The People’s Bank of China raised lenders’ reserve requirements twice last month and announced in October the first interest-rate increase since 2007. The central bank will lift its one-year lending and deposit rates by a percentage point before the end of 2011, according to the median forecasts of economists surveyed Dec. 2 by Bloomberg.
The yield on China’s benchmark 10-year bonds reached 4.02 percent on Nov. 29, the highest level since September 2008. The rate on the 3.67 percent note due in October 2020 rose one basis point, or 0.01 percentage point, to 3.82 percent yesterday. One- year interest-rate swaps based on the floating seven-day repurchase rate climbed 11 basis points yesterday to 3.06 percent.

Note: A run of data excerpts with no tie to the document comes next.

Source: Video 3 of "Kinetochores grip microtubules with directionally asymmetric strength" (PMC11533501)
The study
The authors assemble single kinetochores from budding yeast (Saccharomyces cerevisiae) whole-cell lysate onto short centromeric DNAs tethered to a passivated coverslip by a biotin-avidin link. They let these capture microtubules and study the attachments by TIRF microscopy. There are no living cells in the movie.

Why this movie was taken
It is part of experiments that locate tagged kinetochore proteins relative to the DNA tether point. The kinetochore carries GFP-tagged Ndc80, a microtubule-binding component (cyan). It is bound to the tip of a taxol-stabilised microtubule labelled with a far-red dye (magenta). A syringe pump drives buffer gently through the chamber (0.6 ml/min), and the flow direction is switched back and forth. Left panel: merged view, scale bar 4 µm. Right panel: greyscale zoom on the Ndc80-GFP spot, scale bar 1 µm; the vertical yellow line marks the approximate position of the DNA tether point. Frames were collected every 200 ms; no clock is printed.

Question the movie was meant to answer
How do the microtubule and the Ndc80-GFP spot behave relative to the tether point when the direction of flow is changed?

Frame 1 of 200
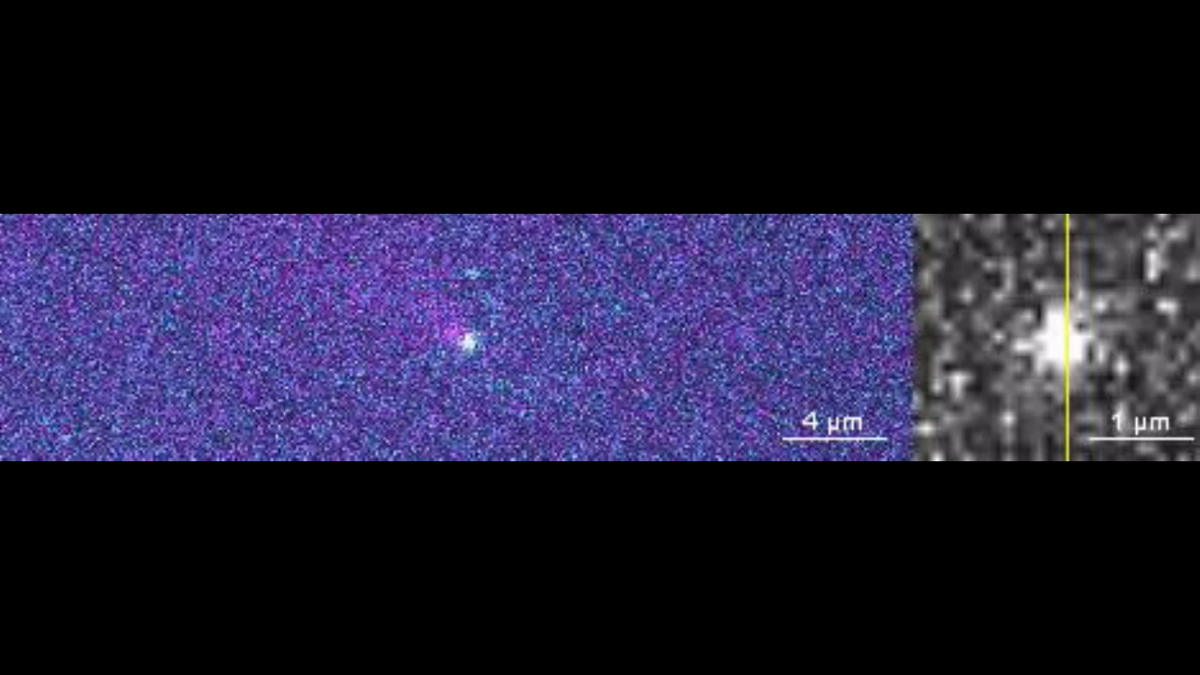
A single budding yeast kinetochore, assembled from lysate, links two things here: a short centromeric DNA fixed to the coverslip and the tip of a microtubule. In yeast cells, inner kinetochore proteins sit on the centromeric nucleosome, and several copies of the rod-shaped Ndc80 complex reach outward from them to grip one microtubule, with help from the Dam1 complex. That chain carries the pull that separates chromosomes. Here taxol prevents the microtubule from shortening, so the load comes from buffer drag along the filament instead. Reversing the flow should swing the microtubule around its anchor and pull the kinetochore the other way. How far Ndc80-GFP moves would show how far it lies from the DNA along the load-bearing chain, including any slack in the tether.

At the start, Ndc80-GFP forms one compact spot at the anchor, its bulk slightly to the side of the tether line where the microtubule lies. The microtubule shows only as a faint haze leading away from the spot, so most of it is probably tilted or fluctuating above the thin TIRF layer. This fits an end-on attachment with the filament trailing to one side, but one noisy frame cannot establish the flow direction or a true Ndc80 offset.

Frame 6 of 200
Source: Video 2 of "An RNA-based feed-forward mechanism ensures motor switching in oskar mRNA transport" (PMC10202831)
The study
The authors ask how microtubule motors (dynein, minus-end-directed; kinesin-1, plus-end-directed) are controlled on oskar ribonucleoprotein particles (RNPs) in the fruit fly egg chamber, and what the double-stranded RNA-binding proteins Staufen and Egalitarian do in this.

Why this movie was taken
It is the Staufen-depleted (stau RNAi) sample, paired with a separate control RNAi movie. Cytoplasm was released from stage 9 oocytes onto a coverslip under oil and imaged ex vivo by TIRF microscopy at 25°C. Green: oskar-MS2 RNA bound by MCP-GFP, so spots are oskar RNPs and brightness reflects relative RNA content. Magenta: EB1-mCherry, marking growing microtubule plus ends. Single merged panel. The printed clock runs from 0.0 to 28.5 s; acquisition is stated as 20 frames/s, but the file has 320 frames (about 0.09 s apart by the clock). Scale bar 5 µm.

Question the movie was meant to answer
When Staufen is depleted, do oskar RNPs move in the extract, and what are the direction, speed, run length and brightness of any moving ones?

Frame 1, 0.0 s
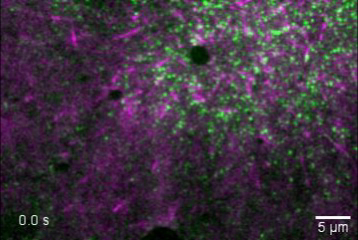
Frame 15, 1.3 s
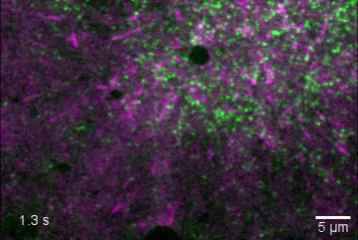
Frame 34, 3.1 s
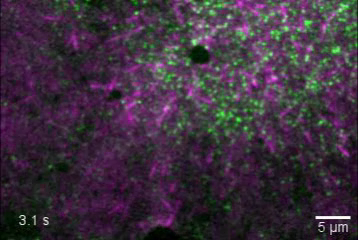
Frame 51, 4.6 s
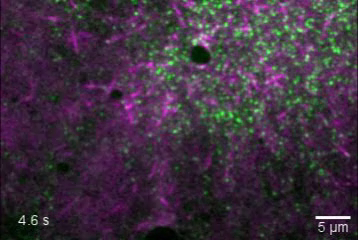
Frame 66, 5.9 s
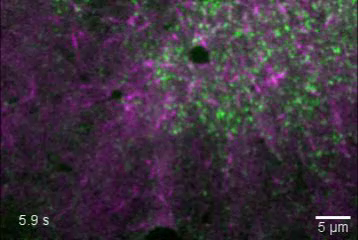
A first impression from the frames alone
One fixed site repeatedly gathers bright oskar RNPs. Seen: the sampled frames show a bright RNP group at nearly the same place, within about half a micrometre to one micrometre, at 0-2.5, 5-12, 16.5-24 and 27-28.5 s. It loosens in between, most clearly around 13-16 s. The notes describe the loss at 12.3 s and the groups at 16-18 s and after 26 s without recognising a shared address. Inference: a persistent anchor, such as a minus-end focus, a microtubule crossing or a condensate, may bind, release and rebind RNPs; a chance density peak would be expected to wander. If it is a minus-end focus, active dynein without Staufen could feed it. A glass defect or a locally deeper TIRF field would also keep one position.

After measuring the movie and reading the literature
A stationary RNA particle with a flickering neighbour
The spot that seemed to gather, lose and regather RNA particles is one bright RNA spot that stays still for the whole recording, beside a fainter one that appears three times; still particles and flickering neighbours are also found in the one control extract movie.

The cause cannot be settled from this file: there is no dye image, tubulin label, minus-end marker or raw data. What can be settled is what the spot does.

In oocyte extract most oskar RNPs do not run; they sit at or near the glass while a minority move along microtubules. The reported address is real. Its disc is the brightest in the RNP zone and stays at or above the 99.5th percentile in 29 of 29 one-second bins, far above freely shifting RNPs (91 against a null maximum of 18.6). It is not a chance density peak.

The cycle of gathering and loss is mostly wrong. The kymograph shows an unbroken line for 28.5 s. Of 54 peaks that persist in over 99% of frames, this core is the steadiest in position (21 nm jitter) and in brightness (CV 0.07), without net growth. A site that emptied and refilled should not look like this. The group looks looser at 13-16 s because a second spot 0.6 µm away disappears. That spot is on at 4.6-12.6, 16.5-22.4 and 26.9-28.6 s, close to the reader's list.

Is such a neighbour special? In this movie 27 of 93 stationary peaks have one, as do 126 of 400 random points (p = 0.71). In the control it is 11 of 58 against 46 of 400, the other direction but not significant (p = 0.13). Under the strictest thresholds the site is one of 4 clusters here, against 8 in the control. It is therefore in the upper tail, but not unique, and not seen to depend on Staufen. With one movie per condition I claim no more than these two movies.

Focus, drift, saturation and repeated frames do not explain it. The red signal is raised at the site, but as much as at other persistent peaks (1.37 against a median of 1.33), and the control shares no fixed pattern. Binding to glass or to cytoplasmic matrix is inferred. The neighbour may be one tethered RNP moving through the TIRF field: its excess returns to the same pixel in 2 of 3 episodes. Successive RNPs are not excluded. A minus-end focus has no support here.

The source paper's Fig. 1 plots only moving RNPs, and its Results on this assay do not mention stationary sites. An earlier paper with the same assay says most oskar particles are stationary at any moment. That is the solid part, and it is known. What is left is a three-episode flicker beside one still RNP, a weak lead that needs raw data, labelled tubulin and a minus-end marker.

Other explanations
1. Reusable docking place or stable microtubule crossing (about 10%). For: 3 episodes; episodes 1 and 2 both end within about 0.3 s. Against: core never empties; no excess beside static peaks in V2 (27 of 93 against 126 of 400); slot green does not follow EB1 (r = -0.13). EB1 marks growing ends only, so a stable crossing is untested.
2. Minus-end focus fed by dynein without Staufen (about 2%). For: the paper's longer, faster minus-end runs. Against: no converging EB1 pattern in the mean red image (by eye only), no net accumulation at the core (+4%), equal or more such slots in the control. Not tested with a marker.
3. Condensate growing and shrinking (about 1-2%). Against: steady core and separately visible neighbour.
4. Illumination hot spot (about 1%). For: red at the site is 1.37 times its surroundings. Against: that is typical of the 54 persistent peaks (median 1.33, rank 35) and of V1 (1.89), so it fits colour leakage or compression; V1 shares no fixed pattern. No dye image. A sticky glass point belongs to the favoured reading.
5. Chance density peak of mobile RNPs: rejected.
6. Focus: real dip at 5.5-7 s, when the slot was on.

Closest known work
Nearest: PMC5286366 (opened, passages). Same extract assay; states that 'at any given moment most oskar particles are stationary' and that about 15% of non-motile particles carry Khc. Same: stationary RNPs dominate. Left over: three on-off episodes of a neighbour at one place, which it does not treat in the passages read.
PMC2585615 (opened, passages): in vivo, only some oskar RNPs make fast directed runs, with fewer in stau mutants; others drift or undergo Brownian motion.
PMC9042795 (opened, passages): two touching oskar granules did not fuse over 4 min in vivo; here two spots rest side by side in extract.
PMC3823658 (opened, abstract passage only): most oskar particles non-motile in khc nulls.
PMC10948360 (opened, passages): static particles explained in in vitro kymographs; no recurring site found.
Five searches that touched this topic gave no paper on a recurrent oskar docking site in extract.

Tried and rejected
Mean and SD maps, drift, duplicates; focus trace; kymographs and montage; shifted-block null and V1 comparison. Local-maximum neighbour counting is discarded: it missed the visible neighbour, so failed its positive control (it gave fewer neighbours at static peaks, 0.88 against 1.32, and one episode at the site). The per-pixel threshold test found the visible case, but its loose cluster count (100) is inflated by pixel jitter and its fixed thresholds are unfair to the dimmer V1; a check uses scaled, stricter ones. Static red/green correlation (0.33 V2, 0.48 V1) fits merged-colour leakage and is not used as evidence. Difference montages showed no clear lateral arrival route. A refilled-site test (position and intensity steadiness) came out against refilling of the core.

The People’s Bank of China won’t sell three-year bills in today’s open-market operations amid cooling demand from banks, which are demanding higher yields. The central bank said it will sell 5 billion yuan ($751 million) of three-month bills and refrain from offering notes due in three years, halting bi- weekly auctions of the longer-dated securities, according to a statement on its website.
Five-year contracts to protect against non-payment of China’s debt rose 4 basis points yesterday to 71, according to CMA prices in London. Credit-default swaps pay the buyer face value in exchange for the underlying securities or the cash equivalent should a government fail to adhere to debt agreements.
Chinese President Hu Jintao will face criticism from a new U.S. Congress when he visits Washington in January. Vice Premier Wang Qishan will also visit the U.S. this month for meetings on trade. In a Dec. 6 letter to Wang, a group of 30 senators said that the “House of Representatives recently passed legislation intended to address persistent currency undervaluation by U.S. trading partners, and the U.S. Senate may follow suit.”
China had a $151 billion trade surplus with the U.S. in the first 10 months of this year, while posting deficits with Japan and Association of South East Asian Nations this year, according to Chinese data.
“China’s unwillingness to allow for significant currency appreciation even as its trade surplus continues to balloon will ratchet up tensions” before Hu’s visit, said Eswar Prasad, a senior fellow at the Brookings Institution and a professor at Cornell University. Tensions may “boil over into legislative action,” he said.